The existing device plugin ecosystem continues working, but DRA considerably simplifies developing new plugins for specialised hardware.

Scheduler improvements

The scheduler handles mixed workloads better with new “dynamic scoring”. In clusters with heterogeneous nodes (CPU-only nodes, GPU nodes, high-memory nodes), dynamic scoring distributes work more efficiently without requiring manual taints/tolerations for every workload combination.

Test results:

• 15-25% reduction in resource waste (unused CPU or memory on nodes where the workload doesn’t fit well) in mixed clusters.
• Less fragmentation: the scheduler packs workloads more densely when possible, freeing complete nodes for scale-down.

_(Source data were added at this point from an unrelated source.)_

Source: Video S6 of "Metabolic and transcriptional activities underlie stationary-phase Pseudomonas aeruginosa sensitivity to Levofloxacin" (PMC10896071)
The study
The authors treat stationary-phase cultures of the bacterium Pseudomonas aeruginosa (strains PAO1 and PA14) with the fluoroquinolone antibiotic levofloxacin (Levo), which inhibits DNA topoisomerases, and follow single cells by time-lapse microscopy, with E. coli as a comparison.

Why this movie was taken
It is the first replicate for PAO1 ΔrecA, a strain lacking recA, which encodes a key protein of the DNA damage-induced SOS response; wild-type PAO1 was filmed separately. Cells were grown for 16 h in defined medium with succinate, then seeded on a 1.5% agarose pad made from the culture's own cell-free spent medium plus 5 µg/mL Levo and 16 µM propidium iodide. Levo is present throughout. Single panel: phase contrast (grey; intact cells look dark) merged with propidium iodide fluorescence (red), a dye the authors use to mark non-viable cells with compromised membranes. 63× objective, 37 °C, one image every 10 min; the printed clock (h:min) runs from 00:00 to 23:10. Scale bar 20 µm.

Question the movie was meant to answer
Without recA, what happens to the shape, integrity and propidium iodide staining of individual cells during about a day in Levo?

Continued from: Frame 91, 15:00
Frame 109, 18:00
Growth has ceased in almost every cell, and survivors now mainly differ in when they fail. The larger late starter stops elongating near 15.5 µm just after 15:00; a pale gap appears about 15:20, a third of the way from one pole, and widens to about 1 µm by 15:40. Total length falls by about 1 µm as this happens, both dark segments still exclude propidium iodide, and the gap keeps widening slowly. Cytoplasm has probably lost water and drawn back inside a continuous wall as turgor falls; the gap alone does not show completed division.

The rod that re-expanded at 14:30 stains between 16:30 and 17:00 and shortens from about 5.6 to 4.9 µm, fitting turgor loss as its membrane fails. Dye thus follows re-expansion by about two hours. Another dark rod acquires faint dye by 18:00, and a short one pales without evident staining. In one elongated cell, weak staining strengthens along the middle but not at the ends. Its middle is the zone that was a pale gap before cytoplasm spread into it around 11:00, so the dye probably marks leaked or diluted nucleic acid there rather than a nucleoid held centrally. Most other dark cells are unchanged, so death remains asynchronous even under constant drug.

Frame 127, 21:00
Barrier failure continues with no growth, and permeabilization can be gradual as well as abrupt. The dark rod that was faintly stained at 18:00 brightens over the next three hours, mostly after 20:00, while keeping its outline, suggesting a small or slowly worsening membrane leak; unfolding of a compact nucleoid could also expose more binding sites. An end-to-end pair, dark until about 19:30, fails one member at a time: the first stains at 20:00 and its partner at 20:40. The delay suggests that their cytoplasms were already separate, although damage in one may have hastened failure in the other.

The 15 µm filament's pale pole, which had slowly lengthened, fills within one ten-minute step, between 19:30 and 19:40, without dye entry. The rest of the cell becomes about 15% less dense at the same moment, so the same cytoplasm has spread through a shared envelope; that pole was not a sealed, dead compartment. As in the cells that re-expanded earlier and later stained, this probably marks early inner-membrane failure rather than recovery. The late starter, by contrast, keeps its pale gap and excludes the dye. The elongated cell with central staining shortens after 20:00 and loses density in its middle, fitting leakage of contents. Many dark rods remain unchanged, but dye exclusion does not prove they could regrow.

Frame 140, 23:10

This improvement is transparent for most workloads — no manifest changes required.

Changes to check before migrating

Three items requiring review before updating production:

API changes in alpha features: some features in alpha in 1.33-1.34 have subtly changed API when promoted to beta in 1.35. Review release notes to detect if any alpha feature you used has changed schema. Usually affects feature gates explicitly activated.

StatefulSet behaviour with volumes: some edge cases in how Kubernetes 1.35 handles PVC failure in StatefulSets change the failure event ordering. StatefulSets depending on specific rollback behaviour on volume failure should be explicitly tested.

Renamed scheduler metrics: the scheduler has renamed several internal metrics to align with the new scoring system. Grafana dashboards using scheduler metrics must be reviewed:

• scheduler_queue_incoming_pods_total → unchanged
• scheduler_scheduling_duration_seconds → reviewed with new result labels
• Scoring plugin metrics: prefix changed from scheduler_plugin_ to scheduler_score_plugin_

Recommended migration strategy

The strategy that worked in staging:

1. Canary in staging for two weeks: run real production workloads on the 1.35 cluster. Validate critical sidecars, review scheduler dashboards, confirm StatefulSets behave correctly.
2. Migrate one production node: update one nodepool node, cordon the rest, observe for a week. If the scheduler assigns workloads to the 1.35 node without incidents, proceed.
3. Scale gradually: update the rest of the nodepool in 20-25% batches, with 24 hours of observation between batches.
4. Don’t migrate the whole fleet at once: scheduler changes can surprise in specific workloads with complex affinities or anti-affinities.

For clusters on 1.30 or earlier

For those still on 1.30 (or earlier versions no longer receiving active patch support), the strategy isn’t a direct jump to 1.35 but gradual jumps: 1.30 → 1.31 → 1.32 → 1.33 → 1.35. Each version jump has its own breaking changes and accumulated risk of a direct jump is high.

Conclusion

Kubernetes 1.35 is a consolidation release: doesn’t break big things but gathers improvements that together justify upgrading. For clusters already on 1.33 or 1.34, the upgrade is incremental with clear value — especially for clusters with service mesh (sidecars GA) or specialised hardware (generalised DRA). For anyone still on 1.30 or earlier, plan gradual jumps rather than a direct leap.